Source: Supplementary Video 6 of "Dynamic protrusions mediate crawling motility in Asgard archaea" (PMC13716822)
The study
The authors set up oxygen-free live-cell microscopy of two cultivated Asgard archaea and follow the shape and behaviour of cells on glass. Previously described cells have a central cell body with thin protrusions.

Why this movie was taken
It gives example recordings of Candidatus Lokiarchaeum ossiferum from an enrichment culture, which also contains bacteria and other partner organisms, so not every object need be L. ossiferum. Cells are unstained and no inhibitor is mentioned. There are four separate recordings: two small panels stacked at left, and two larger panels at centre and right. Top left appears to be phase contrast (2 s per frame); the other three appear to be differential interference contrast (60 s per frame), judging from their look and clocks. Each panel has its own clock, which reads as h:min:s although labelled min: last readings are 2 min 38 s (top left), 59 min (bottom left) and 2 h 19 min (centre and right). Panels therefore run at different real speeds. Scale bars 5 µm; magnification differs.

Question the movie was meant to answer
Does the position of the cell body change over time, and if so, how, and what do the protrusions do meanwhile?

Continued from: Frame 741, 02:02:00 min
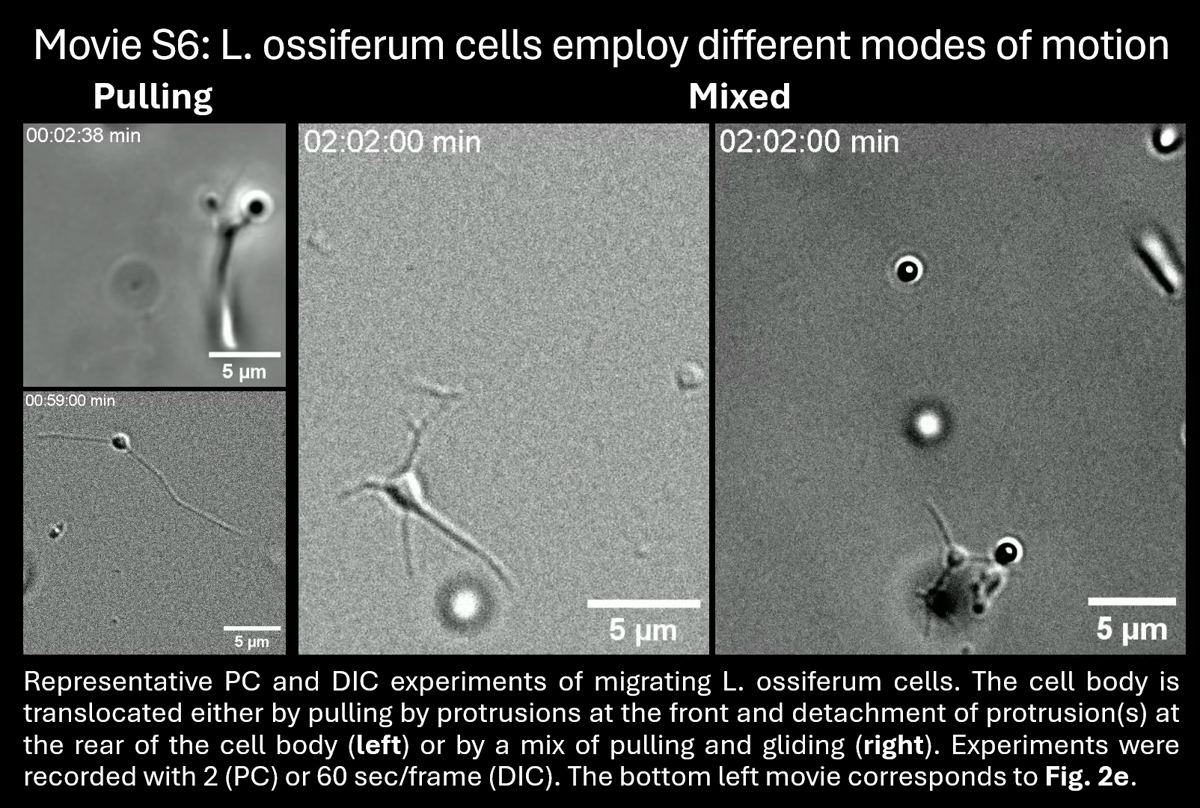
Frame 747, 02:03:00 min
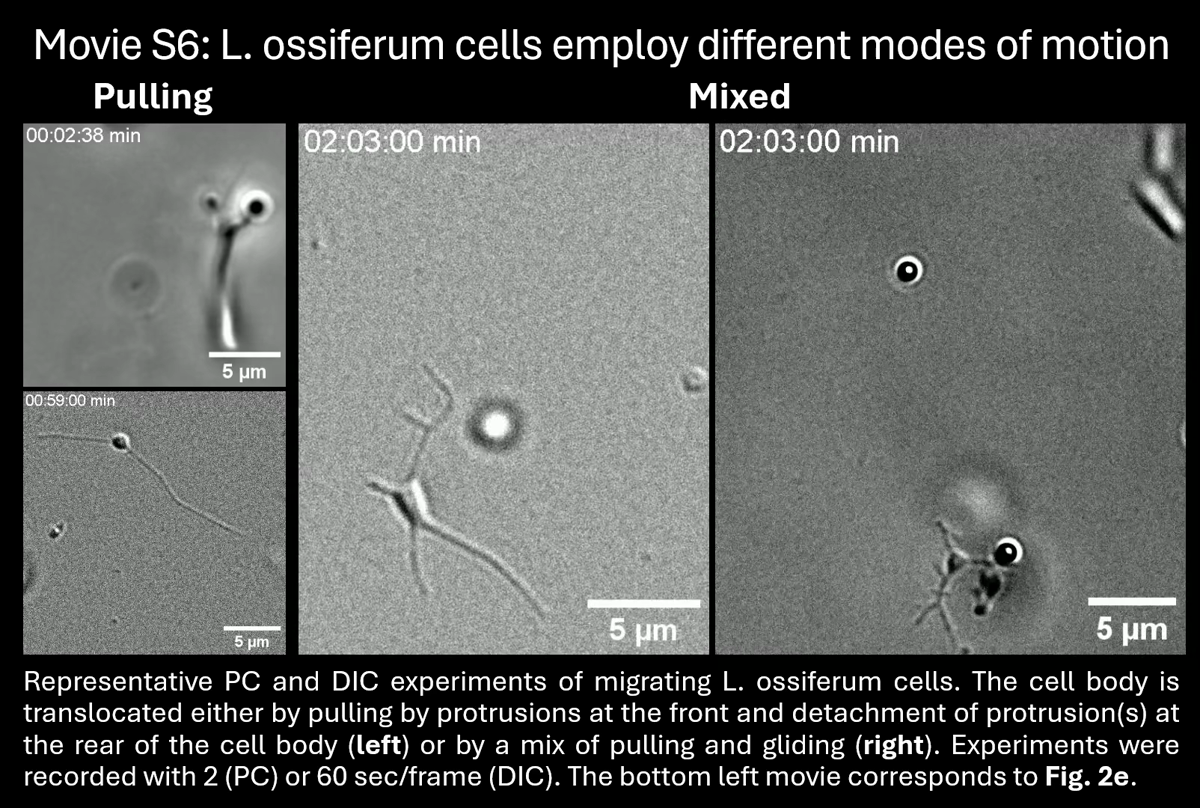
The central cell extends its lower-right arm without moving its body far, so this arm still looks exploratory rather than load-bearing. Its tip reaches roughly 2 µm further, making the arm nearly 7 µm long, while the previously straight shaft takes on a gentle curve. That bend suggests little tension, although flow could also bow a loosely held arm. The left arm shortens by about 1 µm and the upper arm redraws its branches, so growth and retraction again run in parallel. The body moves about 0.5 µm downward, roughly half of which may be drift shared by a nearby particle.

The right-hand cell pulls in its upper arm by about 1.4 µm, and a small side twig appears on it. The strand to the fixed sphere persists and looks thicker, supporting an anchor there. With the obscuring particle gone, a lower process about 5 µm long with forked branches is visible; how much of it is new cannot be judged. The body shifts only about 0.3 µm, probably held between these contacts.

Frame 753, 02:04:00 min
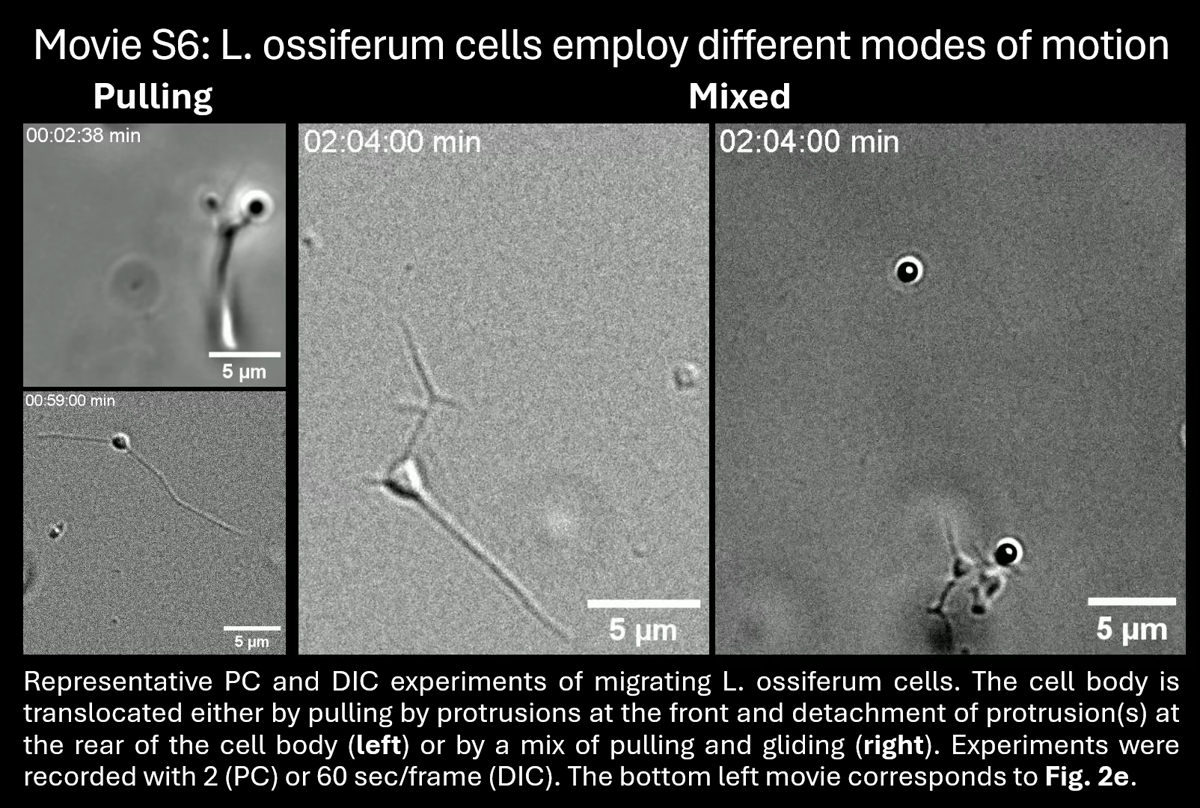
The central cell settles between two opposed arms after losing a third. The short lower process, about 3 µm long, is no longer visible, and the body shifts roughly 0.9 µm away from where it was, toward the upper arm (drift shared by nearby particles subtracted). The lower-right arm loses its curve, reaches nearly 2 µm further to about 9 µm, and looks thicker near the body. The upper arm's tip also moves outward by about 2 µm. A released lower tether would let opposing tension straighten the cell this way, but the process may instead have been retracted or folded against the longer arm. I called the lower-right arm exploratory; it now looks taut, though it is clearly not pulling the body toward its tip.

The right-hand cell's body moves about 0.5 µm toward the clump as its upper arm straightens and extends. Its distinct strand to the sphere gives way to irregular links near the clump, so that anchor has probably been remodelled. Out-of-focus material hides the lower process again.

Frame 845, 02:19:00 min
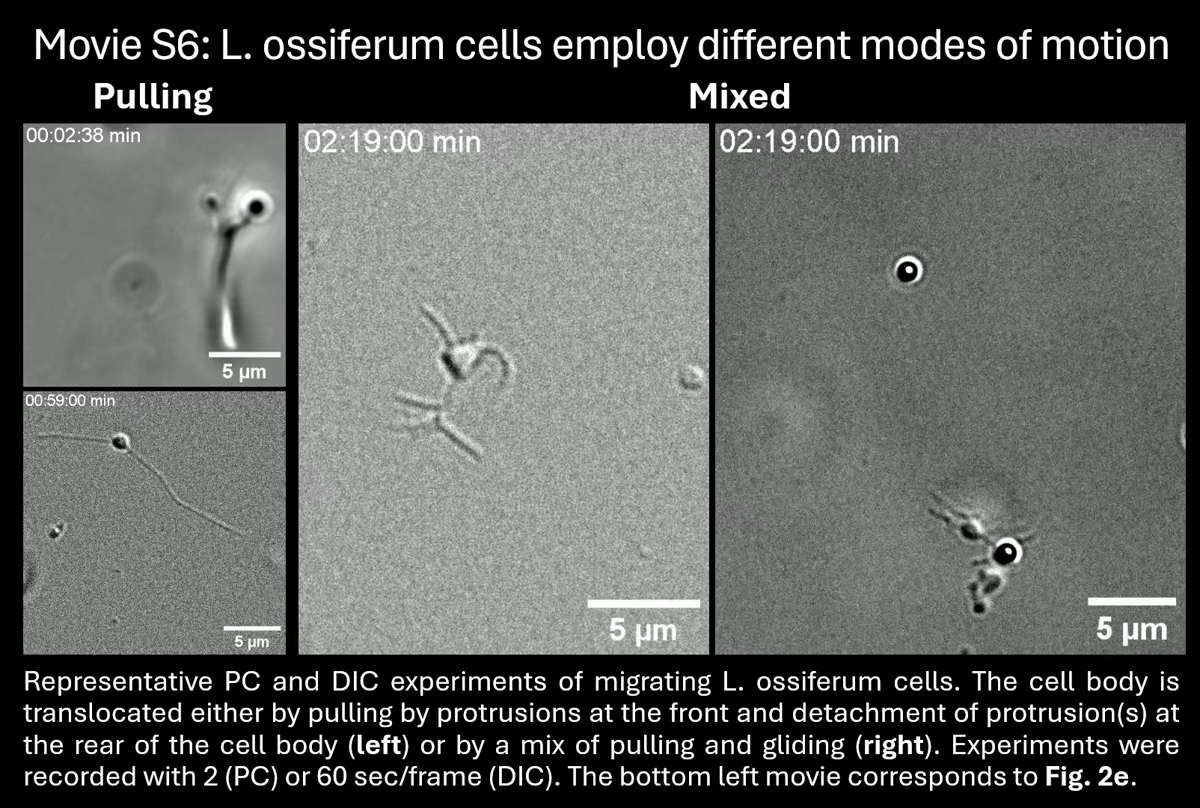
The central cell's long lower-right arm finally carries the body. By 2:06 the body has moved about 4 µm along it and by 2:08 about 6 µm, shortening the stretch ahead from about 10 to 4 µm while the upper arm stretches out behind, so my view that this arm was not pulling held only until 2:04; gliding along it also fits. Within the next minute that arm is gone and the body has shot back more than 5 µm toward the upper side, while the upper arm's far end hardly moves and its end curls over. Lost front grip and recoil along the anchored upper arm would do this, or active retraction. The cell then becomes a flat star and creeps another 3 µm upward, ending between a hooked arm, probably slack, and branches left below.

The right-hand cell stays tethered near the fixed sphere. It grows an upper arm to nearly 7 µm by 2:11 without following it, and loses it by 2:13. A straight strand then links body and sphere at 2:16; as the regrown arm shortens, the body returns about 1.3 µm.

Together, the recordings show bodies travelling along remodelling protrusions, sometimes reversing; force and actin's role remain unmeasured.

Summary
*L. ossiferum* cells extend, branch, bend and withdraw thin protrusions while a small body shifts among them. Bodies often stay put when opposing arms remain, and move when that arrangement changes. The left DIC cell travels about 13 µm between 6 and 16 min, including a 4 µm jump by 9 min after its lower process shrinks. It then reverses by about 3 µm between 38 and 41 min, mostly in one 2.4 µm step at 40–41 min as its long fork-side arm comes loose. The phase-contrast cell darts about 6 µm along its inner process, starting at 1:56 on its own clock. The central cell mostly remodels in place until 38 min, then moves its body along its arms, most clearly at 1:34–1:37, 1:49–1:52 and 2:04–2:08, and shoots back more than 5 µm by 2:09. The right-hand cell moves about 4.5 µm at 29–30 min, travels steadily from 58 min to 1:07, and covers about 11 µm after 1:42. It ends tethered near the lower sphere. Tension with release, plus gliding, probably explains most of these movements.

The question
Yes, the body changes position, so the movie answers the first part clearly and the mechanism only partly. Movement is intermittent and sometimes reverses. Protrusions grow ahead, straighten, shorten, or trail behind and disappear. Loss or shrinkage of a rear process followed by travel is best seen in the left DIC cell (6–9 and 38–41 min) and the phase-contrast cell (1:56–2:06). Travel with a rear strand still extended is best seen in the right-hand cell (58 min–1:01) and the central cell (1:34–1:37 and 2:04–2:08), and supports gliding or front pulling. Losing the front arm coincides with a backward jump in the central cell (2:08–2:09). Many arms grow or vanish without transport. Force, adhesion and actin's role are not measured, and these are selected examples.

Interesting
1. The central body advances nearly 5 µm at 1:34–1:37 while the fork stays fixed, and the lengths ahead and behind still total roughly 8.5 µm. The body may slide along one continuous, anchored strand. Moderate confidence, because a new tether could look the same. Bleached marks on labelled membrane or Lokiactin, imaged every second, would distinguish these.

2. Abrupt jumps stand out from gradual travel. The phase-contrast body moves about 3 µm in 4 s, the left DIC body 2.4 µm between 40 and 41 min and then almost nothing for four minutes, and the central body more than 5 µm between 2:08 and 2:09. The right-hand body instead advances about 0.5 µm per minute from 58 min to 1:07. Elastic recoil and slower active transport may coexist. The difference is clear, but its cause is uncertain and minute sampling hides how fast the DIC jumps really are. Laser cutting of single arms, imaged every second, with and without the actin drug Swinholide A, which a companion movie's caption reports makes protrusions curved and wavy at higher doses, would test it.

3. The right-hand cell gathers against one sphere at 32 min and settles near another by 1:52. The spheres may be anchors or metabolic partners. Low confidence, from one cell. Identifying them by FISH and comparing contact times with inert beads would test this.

==

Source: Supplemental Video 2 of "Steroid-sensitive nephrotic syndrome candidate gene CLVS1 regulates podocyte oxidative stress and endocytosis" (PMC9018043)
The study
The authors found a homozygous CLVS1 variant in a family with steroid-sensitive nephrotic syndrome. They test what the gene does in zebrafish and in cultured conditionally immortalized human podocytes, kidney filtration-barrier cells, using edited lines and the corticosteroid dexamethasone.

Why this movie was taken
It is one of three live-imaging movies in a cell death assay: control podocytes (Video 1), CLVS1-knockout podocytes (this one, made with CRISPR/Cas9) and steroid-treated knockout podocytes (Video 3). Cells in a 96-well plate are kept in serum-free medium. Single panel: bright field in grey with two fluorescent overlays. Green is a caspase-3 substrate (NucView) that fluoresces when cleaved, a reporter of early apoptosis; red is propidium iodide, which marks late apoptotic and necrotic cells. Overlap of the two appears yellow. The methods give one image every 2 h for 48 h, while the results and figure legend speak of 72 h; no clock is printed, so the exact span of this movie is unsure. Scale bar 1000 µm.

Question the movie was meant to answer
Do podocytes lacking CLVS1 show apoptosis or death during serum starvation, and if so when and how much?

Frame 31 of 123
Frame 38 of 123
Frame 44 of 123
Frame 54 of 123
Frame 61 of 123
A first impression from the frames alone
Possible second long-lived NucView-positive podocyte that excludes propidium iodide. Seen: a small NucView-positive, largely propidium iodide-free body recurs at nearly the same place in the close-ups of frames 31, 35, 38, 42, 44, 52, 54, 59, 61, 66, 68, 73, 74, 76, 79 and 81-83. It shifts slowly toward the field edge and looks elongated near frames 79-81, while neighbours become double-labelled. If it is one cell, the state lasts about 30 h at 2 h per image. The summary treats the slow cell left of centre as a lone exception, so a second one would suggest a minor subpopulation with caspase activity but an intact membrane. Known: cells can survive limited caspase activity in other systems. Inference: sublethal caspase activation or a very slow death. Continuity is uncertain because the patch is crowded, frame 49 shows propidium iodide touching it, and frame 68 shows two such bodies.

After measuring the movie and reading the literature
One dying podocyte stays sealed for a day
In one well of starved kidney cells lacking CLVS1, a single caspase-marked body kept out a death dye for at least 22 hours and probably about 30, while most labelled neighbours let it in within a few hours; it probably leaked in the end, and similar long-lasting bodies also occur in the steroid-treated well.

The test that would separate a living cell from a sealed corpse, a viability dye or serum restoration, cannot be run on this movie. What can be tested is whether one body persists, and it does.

==

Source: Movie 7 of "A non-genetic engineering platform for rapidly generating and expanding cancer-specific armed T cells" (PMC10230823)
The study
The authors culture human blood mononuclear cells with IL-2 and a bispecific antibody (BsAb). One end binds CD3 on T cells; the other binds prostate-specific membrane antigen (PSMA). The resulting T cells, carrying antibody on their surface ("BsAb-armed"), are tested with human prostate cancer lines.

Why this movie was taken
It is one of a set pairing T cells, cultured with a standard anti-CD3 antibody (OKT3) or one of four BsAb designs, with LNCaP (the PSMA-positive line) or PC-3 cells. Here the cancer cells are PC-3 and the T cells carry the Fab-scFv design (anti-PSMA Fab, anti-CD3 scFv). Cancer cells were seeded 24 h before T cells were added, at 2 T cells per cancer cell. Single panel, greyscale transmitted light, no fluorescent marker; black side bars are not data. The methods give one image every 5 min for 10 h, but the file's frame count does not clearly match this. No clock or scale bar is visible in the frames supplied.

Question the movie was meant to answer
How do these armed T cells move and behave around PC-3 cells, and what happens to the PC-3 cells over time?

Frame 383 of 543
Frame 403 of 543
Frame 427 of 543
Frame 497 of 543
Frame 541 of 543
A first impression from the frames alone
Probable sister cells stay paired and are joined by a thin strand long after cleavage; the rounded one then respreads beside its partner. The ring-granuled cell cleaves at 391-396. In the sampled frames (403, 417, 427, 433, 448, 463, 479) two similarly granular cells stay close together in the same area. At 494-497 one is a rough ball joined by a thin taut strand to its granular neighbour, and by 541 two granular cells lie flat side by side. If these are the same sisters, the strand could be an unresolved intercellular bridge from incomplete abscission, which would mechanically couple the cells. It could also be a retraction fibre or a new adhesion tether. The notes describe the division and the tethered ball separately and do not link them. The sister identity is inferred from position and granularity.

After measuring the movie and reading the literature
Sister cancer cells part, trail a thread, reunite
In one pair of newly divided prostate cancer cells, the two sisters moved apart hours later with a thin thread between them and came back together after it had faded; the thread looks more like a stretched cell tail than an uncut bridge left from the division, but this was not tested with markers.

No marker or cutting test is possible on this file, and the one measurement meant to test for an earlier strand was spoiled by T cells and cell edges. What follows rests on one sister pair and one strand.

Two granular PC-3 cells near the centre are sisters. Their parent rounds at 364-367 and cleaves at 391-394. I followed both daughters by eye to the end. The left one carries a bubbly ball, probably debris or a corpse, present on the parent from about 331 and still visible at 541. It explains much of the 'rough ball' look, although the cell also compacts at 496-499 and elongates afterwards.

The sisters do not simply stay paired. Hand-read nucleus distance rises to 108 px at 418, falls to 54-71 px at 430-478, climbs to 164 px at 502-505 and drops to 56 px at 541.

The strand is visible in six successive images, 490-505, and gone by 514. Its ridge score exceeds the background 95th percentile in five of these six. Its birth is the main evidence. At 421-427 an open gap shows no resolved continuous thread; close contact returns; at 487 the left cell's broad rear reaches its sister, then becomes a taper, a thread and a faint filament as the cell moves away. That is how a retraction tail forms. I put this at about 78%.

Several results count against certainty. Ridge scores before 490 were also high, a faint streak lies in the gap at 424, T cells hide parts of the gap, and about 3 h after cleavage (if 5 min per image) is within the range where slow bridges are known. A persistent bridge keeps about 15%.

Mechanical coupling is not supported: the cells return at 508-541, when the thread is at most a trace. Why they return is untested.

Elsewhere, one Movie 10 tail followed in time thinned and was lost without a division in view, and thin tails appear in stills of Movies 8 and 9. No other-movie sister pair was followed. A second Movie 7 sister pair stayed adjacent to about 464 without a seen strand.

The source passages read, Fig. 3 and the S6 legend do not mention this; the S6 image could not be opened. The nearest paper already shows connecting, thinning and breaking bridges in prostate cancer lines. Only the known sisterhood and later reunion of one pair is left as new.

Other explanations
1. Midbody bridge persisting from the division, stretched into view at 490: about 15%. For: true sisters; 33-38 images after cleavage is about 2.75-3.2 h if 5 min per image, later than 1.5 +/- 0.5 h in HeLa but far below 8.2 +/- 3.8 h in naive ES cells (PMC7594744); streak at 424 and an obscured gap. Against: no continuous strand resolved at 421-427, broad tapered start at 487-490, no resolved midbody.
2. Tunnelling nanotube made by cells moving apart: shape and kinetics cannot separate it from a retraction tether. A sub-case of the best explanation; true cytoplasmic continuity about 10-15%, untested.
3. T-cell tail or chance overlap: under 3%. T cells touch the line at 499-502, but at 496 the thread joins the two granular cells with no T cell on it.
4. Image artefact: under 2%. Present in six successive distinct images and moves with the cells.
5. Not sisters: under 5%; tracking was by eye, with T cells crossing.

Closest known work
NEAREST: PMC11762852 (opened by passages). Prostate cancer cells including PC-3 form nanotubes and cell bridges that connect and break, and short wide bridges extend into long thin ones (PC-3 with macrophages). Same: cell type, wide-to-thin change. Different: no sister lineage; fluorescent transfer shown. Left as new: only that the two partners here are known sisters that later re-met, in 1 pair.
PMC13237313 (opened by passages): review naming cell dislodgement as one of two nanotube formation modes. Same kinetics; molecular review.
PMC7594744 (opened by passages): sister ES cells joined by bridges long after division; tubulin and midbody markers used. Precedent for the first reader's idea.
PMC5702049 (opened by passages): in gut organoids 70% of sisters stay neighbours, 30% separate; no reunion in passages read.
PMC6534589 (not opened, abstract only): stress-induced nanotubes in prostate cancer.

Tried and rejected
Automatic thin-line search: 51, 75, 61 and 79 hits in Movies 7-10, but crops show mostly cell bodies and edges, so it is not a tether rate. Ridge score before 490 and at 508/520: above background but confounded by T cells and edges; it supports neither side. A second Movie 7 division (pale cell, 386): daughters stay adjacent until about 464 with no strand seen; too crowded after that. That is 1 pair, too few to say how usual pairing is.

Task instructions:
Using the material above, transcribe exactly the lines from the line with "Source: Supplementary Video" to the line with "It gives example"; both count, and nothing else goes in.

Response:
Source: Supplementary Video 6 of "Dynamic protrusions mediate crawling motility in Asgard archaea" (PMC13716822)
The study
The authors set up oxygen-free live-cell microscopy of two cultivated Asgard archaea and follow the shape and behaviour of cells on glass. Previously described cells have a central cell body with thin protrusions.

Why this movie was taken
It gives example recordings of Candidatus Lokiarchaeum ossiferum from an enrichment culture, which also contains bacteria and other partner organisms, so not every object need be L. ossiferum. Cells are unstained and no inhibitor is mentioned. There are four separate recordings: two small panels stacked at left, and two larger panels at centre and right. Top left appears to be phase contrast (2 s per frame); the other three appear to be differential interference contrast (60 s per frame), judging from their look and clocks. Each panel has its own clock, which reads as h:min:s although labelled min: last readings are 2 min 38 s (top left), 59 min (bottom left) and 2 h 19 min (centre and right). Panels therefore run at different real speeds. Scale bars 5 µm; magnification differs.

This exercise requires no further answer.